El informe “Destrucción de Armas en Centroamérica y el Caribe” fue elaborado por la Red Centroamericana para la Construcción de la Paz y el Desarrollo Humano, y fue presentado esta semana en Nueva York durante una reunión de la ONU para revisar un programa contra el tráfico ilícito de armas pequeñas y ligeras.

La existencia de miles de armas legales e ilegales contribuyen a la “gran cantidad” de delitos contra la vida, sobre todo en el Triángulo Norte (Guatemala, El Salvador y Honduras) que reflejan altas tasas de homicidios: 13.129 muertes al cierre de 2017.

En El Salvador, en los últimos cinco años, se registraron 24.569 homicidios, de los cuales el 80% fue cometido con un arma de fuego. La mayoría de las víctimas fueron hombres jóvenes entre 15 a 29 años, reseña el estudio, citando cifras oficiales.

Dina Martínez, investigadora de Fespad, declaró a la AFP que la importancia de la custodia de los artefactos decomisadas es “evitar la sustracción de armas y que se trasladen al mercado ilegal”.

En El Salvador se recuerda el robo de cuatro ametralladoras M-60 de una bodega del cuartel de Caballería, las cuales fueron a parar a las pandillas a mediados de 2014. Las ametralladoras fueron recuperadas por la Policía en 2015.

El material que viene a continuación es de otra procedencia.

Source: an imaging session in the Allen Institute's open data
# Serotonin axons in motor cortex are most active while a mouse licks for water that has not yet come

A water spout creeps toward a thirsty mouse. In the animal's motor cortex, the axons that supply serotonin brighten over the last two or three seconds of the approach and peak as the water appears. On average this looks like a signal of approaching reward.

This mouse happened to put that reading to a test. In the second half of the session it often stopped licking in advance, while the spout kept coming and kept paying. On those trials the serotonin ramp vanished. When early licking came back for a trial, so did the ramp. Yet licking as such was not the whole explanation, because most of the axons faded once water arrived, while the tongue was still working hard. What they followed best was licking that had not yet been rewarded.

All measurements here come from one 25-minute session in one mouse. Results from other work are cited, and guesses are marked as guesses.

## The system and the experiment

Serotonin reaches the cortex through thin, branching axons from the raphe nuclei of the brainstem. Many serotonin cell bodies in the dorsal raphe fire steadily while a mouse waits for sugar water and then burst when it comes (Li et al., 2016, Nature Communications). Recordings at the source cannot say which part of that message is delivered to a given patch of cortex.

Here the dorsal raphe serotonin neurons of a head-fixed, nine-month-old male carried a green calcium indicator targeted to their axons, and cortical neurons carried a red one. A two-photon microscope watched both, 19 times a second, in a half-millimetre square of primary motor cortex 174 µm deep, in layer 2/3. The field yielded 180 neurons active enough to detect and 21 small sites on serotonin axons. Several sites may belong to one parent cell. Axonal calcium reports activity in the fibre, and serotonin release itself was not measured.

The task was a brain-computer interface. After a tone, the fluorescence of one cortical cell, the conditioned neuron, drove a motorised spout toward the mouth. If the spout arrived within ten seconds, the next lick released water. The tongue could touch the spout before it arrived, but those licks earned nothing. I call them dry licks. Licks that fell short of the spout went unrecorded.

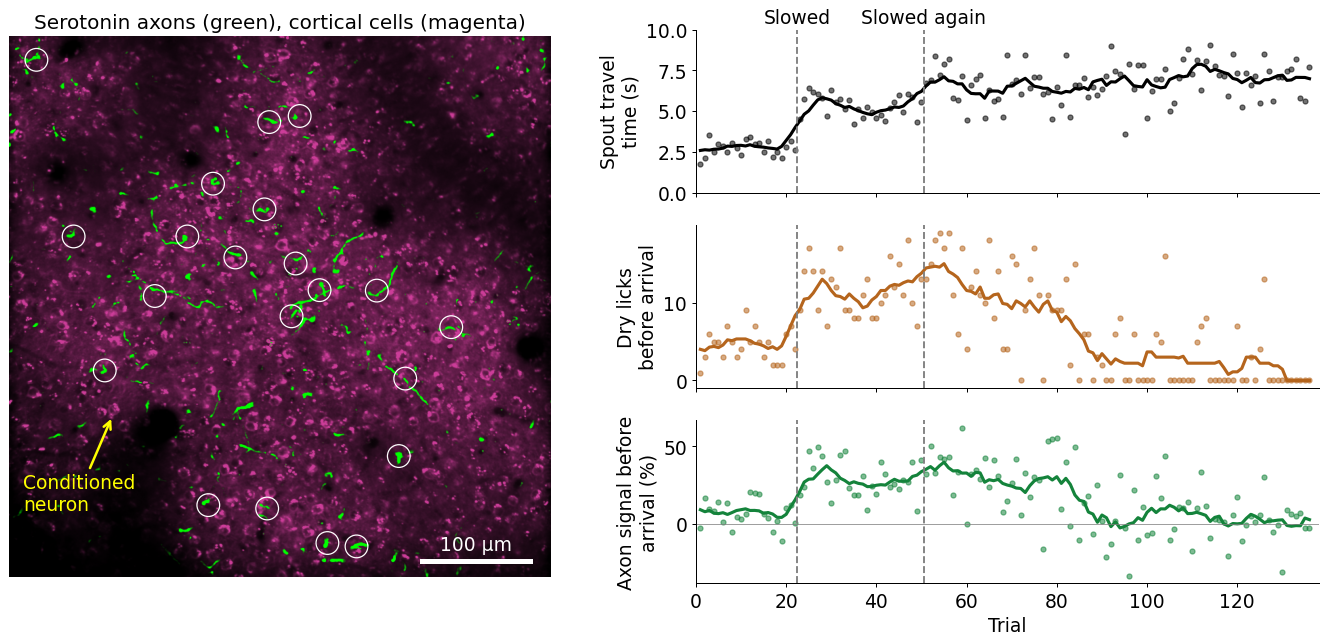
The picture shows the field, with the axon sites circled, and the graphs show the course of the session. The spout arrived in time on all 136 completed trials. It was made less sensitive to the neuron twice, at about trials 23 and 51, which lengthened its median journey from 2.8 to 5.4 and then 7.0 seconds. Dry licks rose from 4.5 per trial on the first 22 trials to 11.4 on trials 23 to 84, which I call the eager period. After about 13 minutes they dropped to 2.2 per trial, probably because the mouse was becoming sated. On the last trial it left the waiting spout untouched for 82 seconds.

## 1. The axons ignore the tone and switch on with the tongue

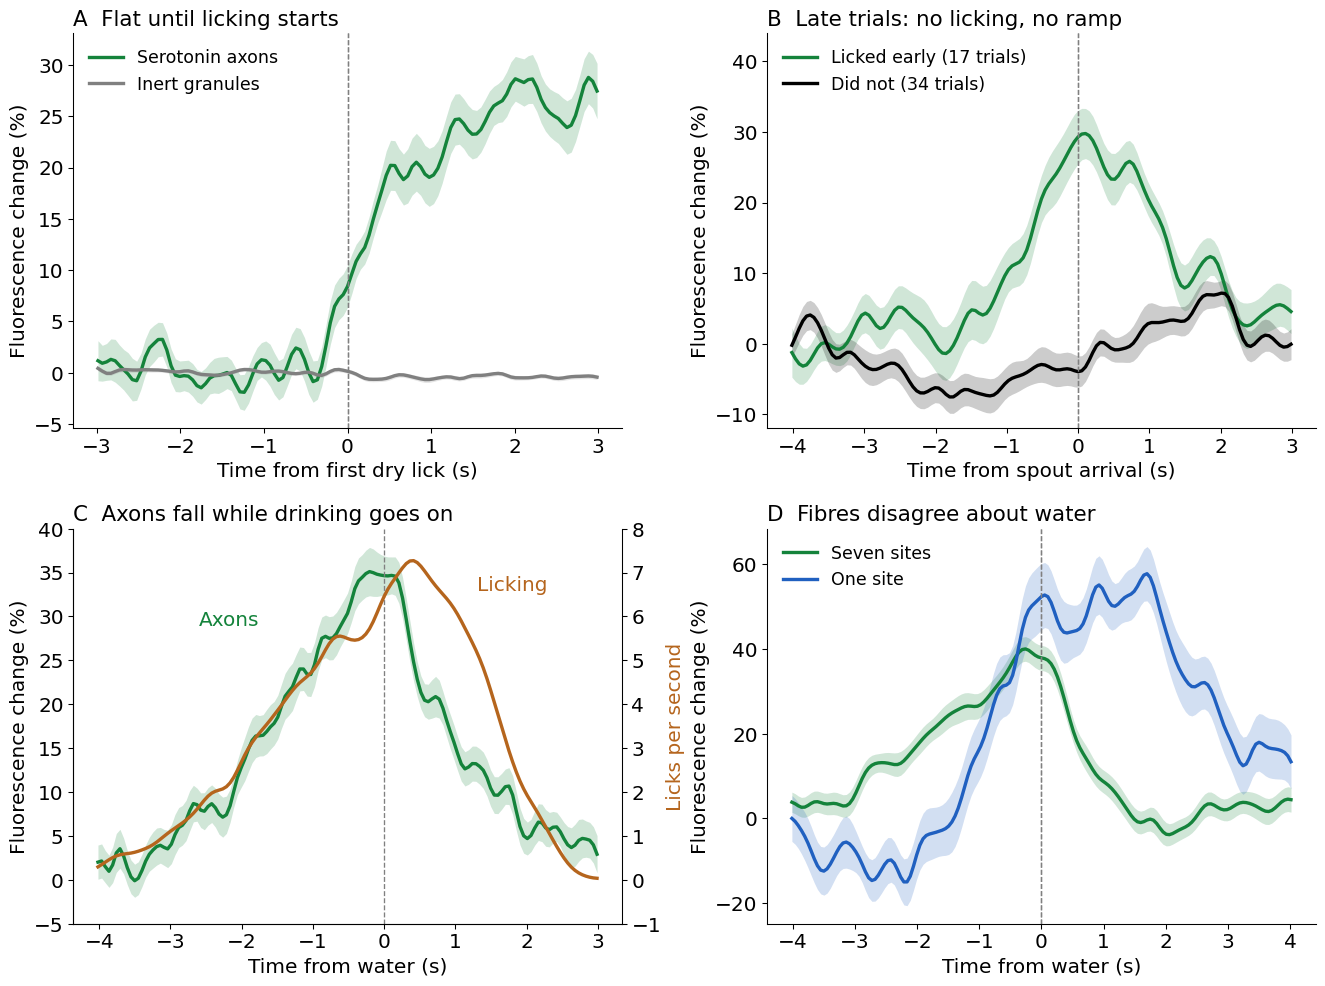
During the eager period the serotonin axons were 33% brighter around the moment of water than they had been early in the same trial, and they rose on 60 of the 62 trials. The other stretches of axon in the field, read together, rose by about 40%. Across the session, 15 of the 21 sites rose more than chance allows. Two seemed to fall, but only relative to a surround that brightened still more.

The tone produced no rise, and neither did the first half of the spout's journey. The first dry lick typically came 2.5 seconds before arrival, with the spout about 60% of the way in. Until just before that lick the axons sat at baseline (0 ± 1%, mean and standard error). They began to brighten about 0.2 seconds before the tongue touched, stood 18% above baseline over the following second, and kept climbing (panel A). The smooth ramp in an average aligned to water is therefore partly made of fairly abrupt onsets that occur at different times on different trials.

Licking moves the brain, and a thin axon can brighten merely by shifting into focus. Inert fluorescent granules in the same tissue provide a check. Single granules did change, some as much as axons, but in the eager period they dimmed as often as they brightened, and 622 of them together changed by less than 1%. Random sets of 21 granules almost never exceeded 10%. The brain also appeared to shift in depth most on the first 22 trials, when the axon response was only 12%. Discounting everything that varied with brain movement, which also removes real lick-related activity, still left 18 of the 33 percentage points.

The raphe may be driven along with the command to lick, without waiting for touch. That is a guess, and the slight lead over contact does not establish it: the tongue is already moving by then, and the lead disappears when brain movement is discounted.

## 2. The same approaching reward gives no ramp unless the mouse licks for it

Late in the session, trials with and without dry licks were intermixed. The spout took 7.0 seconds on average in both kinds, and both paid. In the last second before arrival, the axons stood 19 ± 3% above baseline on the 17 trials with dry licks. On the 34 without, they were at −4 ± 2% (panel B). About half of this difference remained with brain movement discounted. Fading of the indicator cannot explain a response that comes and goes between neighbouring trials.

The same rule held through the whole session. The signal before arrival averaged 7% on the fast opening trials, 30% in the eager period and 4% afterwards. Trial by trial it followed the number of dry licks with a rank correlation of 0.84. A correlation of 0.64 remained after allowing for time in the session and journey length. On held-out trials, the timing of dry and wet licks predicted 39% of the moment-to-moment variation in the axons. Spout position, tone, arrival and water together predicted 26%, and they added nothing once the licks were known.

These fibres therefore carried no automatic report that reward was near. This differs from the raphe as a whole in the freely moving mice of Li and colleagues, where activity rose during the wait even in animals that did not lick early. The axons that reach motor cortex may be a subset tied more closely to action. Alternatively, they may carry how much the mouse wants the water at that moment, with licking as the outward sign. On trials without dry licks the mouse typically took 1.2 seconds to collect its water, against 0.1 otherwise, so it was probably also less attentive. This session cannot separate wanting, arousal and action.

## 3. Water turns most of the signal down, though licking continues

If the axons simply followed the tongue, they would be brightest during drinking. Instead they levelled off around delivery and began to fall about 0.2 seconds after it, while licking was still speeding up (panel C). In the last second before water the mouse licked 5.1 times a second and the axons stood 31% above baseline. Between 0.5 and 1.5 seconds after water it licked 6.0 times a second, and they had fallen to 17%. The fall occurred on 54 of the 62 eager trials. A slow indicator would delay such a fall and could not bring it forward.

Over the session, a dry lick went with about four times as much axon signal as a wet one, with a plausible range of three to eight. Water did have some effect. On late trials with no dry licks, drinking lifted the axons from just below baseline to 7 ± 2% above it. The contrast was also weaker late in the session: nine late bouts of dry licking gave only 8% in their first second, though at half the lick rate of drinking.

One candidate mechanism is a drive to the raphe that builds while an action goes unrewarded and ends when it succeeds. Stimulating serotonin neurons makes mice persist in poking for water (Lottem et al., 2018, Nature Communications), although in another study it did not make them persist in pressing a lever (Taira et al., 2024, Frontiers in Neuroscience). A plainer possibility is that reaching for a distant spout is a different and harder movement than lapping from a near one. Reach length alone fits poorly, because the signal kept growing as the spout came closer.

## 4. Fibres in one patch of cortex disagree about the water

The pooled signal hides at least two time courses (panel D). Of the 11 best-measured sites, seven dropped sharply with water. Together they went from 34% above baseline in the second before it to 3% between 0.8 and 2 seconds after. Three fell less or not at all. One rose later than the rest and stayed bright throughout drinking. It went from 34% to 54%, although the size of that further rise depends on how the background glow is discounted.

These differences were stable: the sites' preferences on odd and even trials correlated at 0.84. The exceptional site kept its pattern when brain movement was discounted, and fewer than 1% of some 430 comparably well-measured granules rose as much after water.

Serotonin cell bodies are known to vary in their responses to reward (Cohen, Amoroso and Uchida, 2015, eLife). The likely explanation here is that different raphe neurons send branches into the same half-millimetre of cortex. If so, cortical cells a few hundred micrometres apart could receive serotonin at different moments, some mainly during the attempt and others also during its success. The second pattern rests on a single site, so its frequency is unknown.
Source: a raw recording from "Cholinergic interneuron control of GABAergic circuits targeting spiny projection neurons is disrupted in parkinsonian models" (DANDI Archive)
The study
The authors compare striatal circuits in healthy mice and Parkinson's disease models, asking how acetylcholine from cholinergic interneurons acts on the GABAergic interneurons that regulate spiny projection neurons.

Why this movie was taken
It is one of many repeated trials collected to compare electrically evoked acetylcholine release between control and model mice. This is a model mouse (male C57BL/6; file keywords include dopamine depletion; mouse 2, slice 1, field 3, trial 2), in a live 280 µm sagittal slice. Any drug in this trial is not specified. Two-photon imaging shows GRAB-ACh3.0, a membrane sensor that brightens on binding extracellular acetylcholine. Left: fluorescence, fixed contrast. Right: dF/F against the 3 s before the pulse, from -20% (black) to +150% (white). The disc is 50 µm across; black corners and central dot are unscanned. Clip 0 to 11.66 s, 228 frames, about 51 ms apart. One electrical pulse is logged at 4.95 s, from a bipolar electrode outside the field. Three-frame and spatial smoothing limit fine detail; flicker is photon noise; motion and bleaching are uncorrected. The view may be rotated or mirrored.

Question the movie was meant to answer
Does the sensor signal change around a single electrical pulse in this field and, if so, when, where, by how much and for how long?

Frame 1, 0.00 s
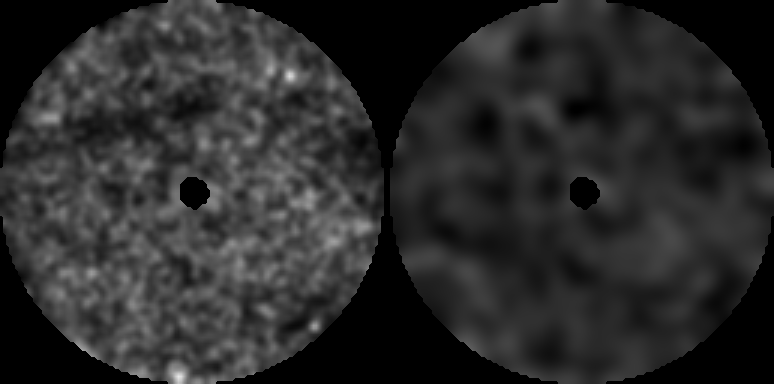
Striatal neuropil fills this 50 µm field in a dopamine-depleted mouse: a dense mesh of dendrites, axons and terminals. GRAB-ACh3.0 coats membranes here, so its fluorescence reports acetylcholine outside cells, though which cells carry it is not stated. The fine, nearly continuous signal fits labelled neuropil; the dim bands and gaps are probably unlabelled somata, fibre bundles or vessels, and the few bright spots could be sensor-rich membrane or debris.

In the striatum, acetylcholine comes mainly from cholinergic interneurons, sparse cells with enormously branched axons, many of which fire spontaneously even in slices. Acetylcholinesterase destroys the transmitter quickly, so ambient levels reflect ongoing release against breakdown. Released acetylcholine excites several GABAergic interneurons through nicotinic receptors, and they in turn inhibit spiny projection neurons. Dopamine, through D2 receptors, normally restrains cholinergic interneurons, so losing it may alter release. The pulse at 4.95 s should depolarize cholinergic axons directly, testing how much they can release at once.

For now the tissue is unstimulated. dF/F sits near zero, with shallow, scattered patches that look like photon noise, and no organized release site stands out. Zero here means the tissue's own baseline, so tonic acetylcholine may already occupy some sensor.

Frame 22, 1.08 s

Las cantidades de armas incautadas varían de acuerdo a la situación delictual de cada país: Guatemala y El Salvador suman 62% de las incautaciones en la región.

Ente 2011 y 2016, Guatemala decomisó 27.000 armas, El Salvador 22.000, Honduras 13.000 y Costa Rica 5.221.

En la región circulan de forma legal alrededor de dos millones de armas, según el estudio.